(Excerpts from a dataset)
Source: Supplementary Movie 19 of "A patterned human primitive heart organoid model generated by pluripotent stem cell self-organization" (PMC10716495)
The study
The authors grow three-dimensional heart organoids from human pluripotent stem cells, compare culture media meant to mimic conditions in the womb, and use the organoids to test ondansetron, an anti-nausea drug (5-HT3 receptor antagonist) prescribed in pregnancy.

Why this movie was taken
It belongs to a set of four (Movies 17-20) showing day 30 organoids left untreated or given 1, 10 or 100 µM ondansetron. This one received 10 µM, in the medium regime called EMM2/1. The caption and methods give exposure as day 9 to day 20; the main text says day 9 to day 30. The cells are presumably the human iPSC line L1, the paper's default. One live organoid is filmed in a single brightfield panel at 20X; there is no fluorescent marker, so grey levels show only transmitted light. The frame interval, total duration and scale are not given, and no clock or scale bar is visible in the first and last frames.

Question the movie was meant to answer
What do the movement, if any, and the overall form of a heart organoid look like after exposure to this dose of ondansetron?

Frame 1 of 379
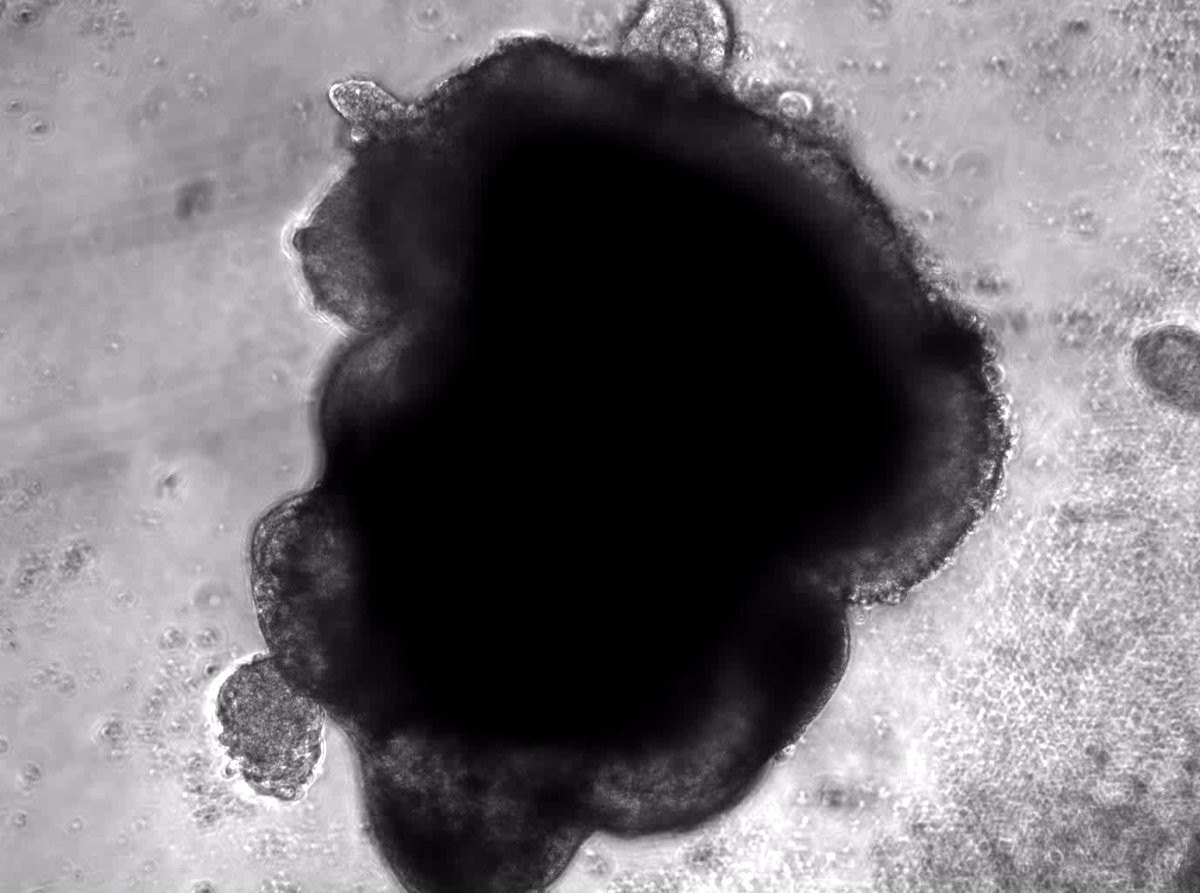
This organoid is a self-assembled ball of human heart tissue, expected at day 30 to contain cardiomyocytes together with supporting lineages such as epicardial, endothelial and stromal cells, often around internal cavities. In such tissue, spontaneously depolarising cardiomyocytes trigger their neighbours through gap junctions. Each action potential admits calcium, releases more from the sarcoplasmic reticulum and drives sarcomere shortening, so coupled regions twitch together and pull on tissue that does not contract itself. Ondansetron blocks 5-HT3 receptors and, in other work, also the hERG potassium channel that helps repolarise cardiomyocytes. Exposure during organoid development could therefore alter both how the tissue formed and how it beats; the movie tests this at 10 µM.

The organoid is intact and has grown unevenly: its centre is too thick to transmit light, while thinner rounded lobes bulge from the periphery. Several lobes have smooth, continuous borders, suggesting a cohesive surface layer, perhaps epicardial or other epithelial-like cells, although brightfield cannot identify them. A granular, compact cluster sits against one lobe, probably a bud or loosely attached aggregate, and small rounded bodies nearby may be shed cells. Any chambers are hidden in the opaque core. One frame cannot reveal beating, and this form cannot be attributed to the drug without the untreated organoid.

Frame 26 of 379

■ What you have to do:
Leave out the pictures, then copy all the remaining text in the records exactly.

■ Result for this task:
Source: Supplementary Movie 19 of "A patterned human primitive heart organoid model generated by pluripotent stem cell self-organization" (PMC10716495)
The study
The authors grow three-dimensional heart organoids from human pluripotent stem cells, compare culture media meant to mimic conditions in the womb, and use the organoids to test ondansetron, an anti-nausea drug (5-HT3 receptor antagonist) prescribed in pregnancy.

Why this movie was taken
It belongs to a set of four (Movies 17-20) showing day 30 organoids left untreated or given 1, 10 or 100 µM ondansetron. This one received 10 µM, in the medium regime called EMM2/1. The caption and methods give exposure as day 9 to day 20; the main text says day 9 to day 30. The cells are presumably the human iPSC line L1, the paper's default. One live organoid is filmed in a single brightfield panel at 20X; there is no fluorescent marker, so grey levels show only transmitted light. The frame interval, total duration and scale are not given, and no clock or scale bar is visible in the first and last frames.

Question the movie was meant to answer
What do the movement, if any, and the overall form of a heart organoid look like after exposure to this dose of ondansetron?

Frame 1 of 379
This organoid is a self-assembled ball of human heart tissue, expected at day 30 to contain cardiomyocytes together with supporting lineages such as epicardial, endothelial and stromal cells, often around internal cavities. In such tissue, spontaneously depolarising cardiomyocytes trigger their neighbours through gap junctions. Each action potential admits calcium, releases more from the sarcoplasmic reticulum and drives sarcomere shortening, so coupled regions twitch together and pull on tissue that does not contract itself. Ondansetron blocks 5-HT3 receptors and, in other work, also the hERG potassium channel that helps repolarise cardiomyocytes. Exposure during organoid development could therefore alter both how the tissue formed and how it beats; the movie tests this at 10 µM.

The organoid is intact and has grown unevenly: its centre is too thick to transmit light, while thinner rounded lobes bulge from the periphery. Several lobes have smooth, continuous borders, suggesting a cohesive surface layer, perhaps epicardial or other epithelial-like cells, although brightfield cannot identify them. A granular, compact cluster sits against one lobe, probably a bud or loosely attached aggregate, and small rounded bodies nearby may be shed cells. Any chambers are hidden in the opaque core. One frame cannot reveal beating, and this form cannot be attributed to the drug without the untreated organoid.

Frame 26 of 379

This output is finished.